═══ Provided information ═══

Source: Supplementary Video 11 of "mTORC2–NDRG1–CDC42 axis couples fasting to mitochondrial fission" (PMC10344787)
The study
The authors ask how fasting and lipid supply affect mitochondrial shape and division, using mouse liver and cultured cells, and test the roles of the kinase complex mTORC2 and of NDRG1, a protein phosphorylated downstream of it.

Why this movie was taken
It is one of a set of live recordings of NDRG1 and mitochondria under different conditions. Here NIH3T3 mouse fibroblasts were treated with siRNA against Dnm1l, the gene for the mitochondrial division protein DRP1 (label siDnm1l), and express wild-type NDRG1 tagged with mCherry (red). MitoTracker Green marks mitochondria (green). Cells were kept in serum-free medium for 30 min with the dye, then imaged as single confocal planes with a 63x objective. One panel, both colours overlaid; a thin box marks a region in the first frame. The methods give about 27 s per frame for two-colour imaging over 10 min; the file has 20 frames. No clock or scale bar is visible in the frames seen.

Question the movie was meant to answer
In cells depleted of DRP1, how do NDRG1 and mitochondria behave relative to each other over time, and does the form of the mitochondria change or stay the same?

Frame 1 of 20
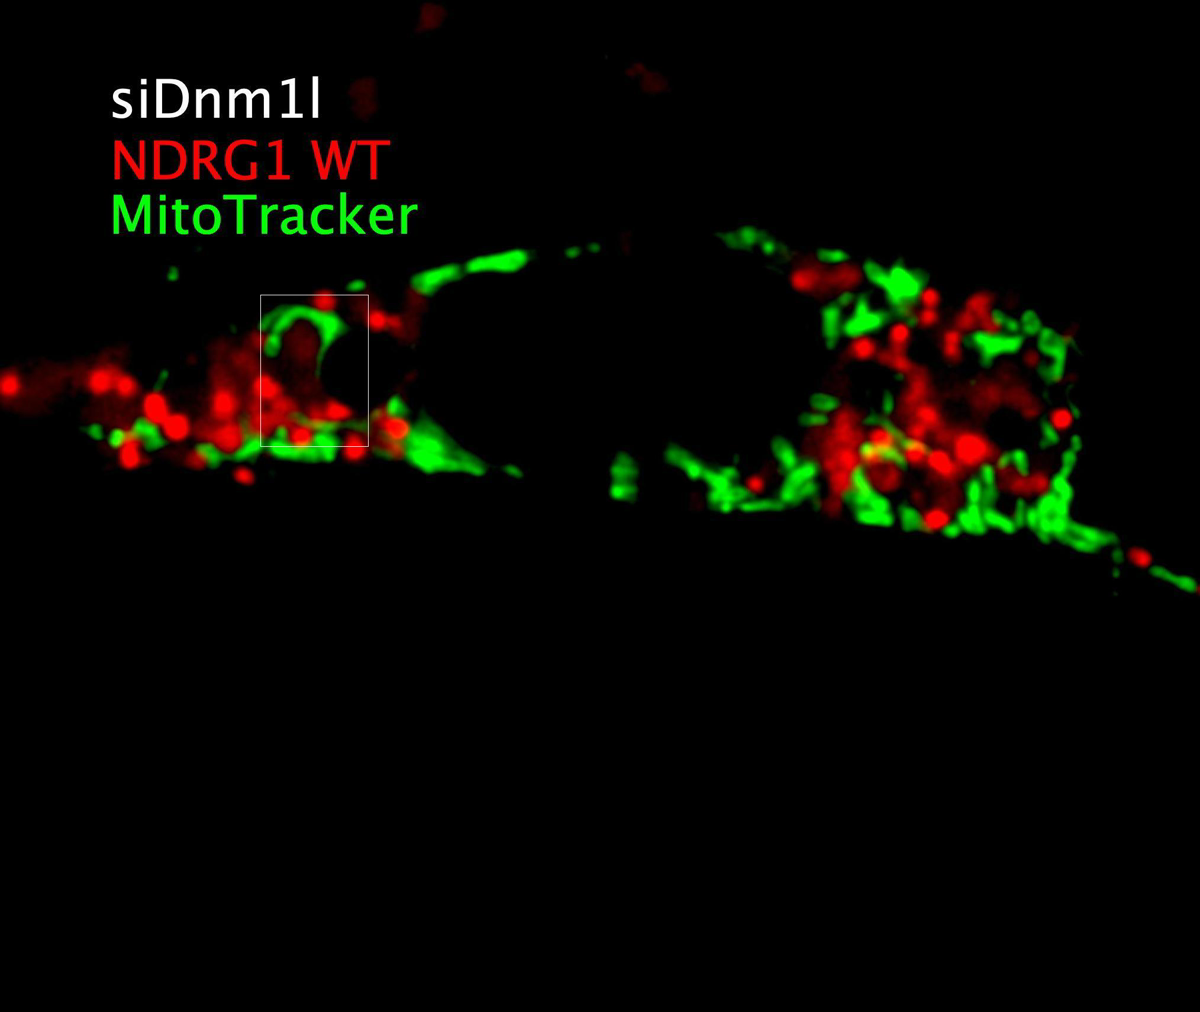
This NIH3T3 fibroblast is set up to show what NDRG1 does around mitochondria when the main division machinery is depleted. Mitochondria normally balance fusion against fission. DRP1, a cytosolic GTPase, is recruited to the outer membrane, often where ER tubules have already narrowed the organelle, and assembles into a ring that constricts it. In other work NDRG1 is phosphorylated by SGK1 downstream of mTORC2 and sits on recycling and late endosomal membranes (PMC1952073). The test is whether NDRG1 compartments still meet mitochondria without DRP1, and whether those contacts end in division.

The cell is spindle-shaped, with a large unlabelled oval, most likely the nucleus, squeezing mitochondria into thin files along its flanks and leaving most organelles in the cytoplasm at either end. NDRG1-mCherry sits in bright, rounded bodies plus a dimmer haze. These are probably endosomes; in prostate cancer cells NDRG1 fractions carried RAB4, RAB11 and RAB7 but not LAMP1 (PMC1952073), although mCherry survives in acidic compartments and could add a lysosomal share. Many of these bodies lie against mitochondria, with little true overlap. In the boxed region a long mitochondrion arches over a dim NDRG1-positive area. Other mitochondria look thick, branched or clumped, as expected with low DRP1, but the signal is saturated here, which exaggerates thickness, and short pieces are also present; one confocal plane can cut long tubules into fragments, so length alone cannot confirm the knockdown. One frame cannot show whether contacts persist.

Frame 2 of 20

═══

## Required action
Within the entries, find all lines holding "division" and copy each one.

## Response
The authors ask how fasting and lipid supply affect mitochondrial shape and division, using mouse liver and cultured cells, and test the roles of the kinase complex mTORC2 and of NDRG1, a protein phosphorylated downstream of it.
It is one of a set of live recordings of NDRG1 and mitochondria under different conditions. Here NIH3T3 mouse fibroblasts were treated with siRNA against Dnm1l, the gene for the mitochondrial division protein DRP1 (label siDnm1l), and express wild-type NDRG1 tagged with mCherry (red). MitoTracker Green marks mitochondria (green). Cells were kept in serum-free medium for 30 min with the dye, then imaged as single confocal planes with a 63x objective. One panel, both colours overlaid; a thin box marks a region in the first frame. The methods give about 27 s per frame for two-colour imaging over 10 min; the file has 20 frames. No clock or scale bar is visible in the frames seen.
This NIH3T3 fibroblast is set up to show what NDRG1 does around mitochondria when the main division machinery is depleted. Mitochondria normally balance fusion against fission. DRP1, a cytosolic GTPase, is recruited to the outer membrane, often where ER tubules have already narrowed the organelle, and assembles into a ring that constricts it. In other work NDRG1 is phosphorylated by SGK1 downstream of mTORC2 and sits on recycling and late endosomal membranes (PMC1952073). The test is whether NDRG1 compartments still meet mitochondria without DRP1, and whether those contacts end in division.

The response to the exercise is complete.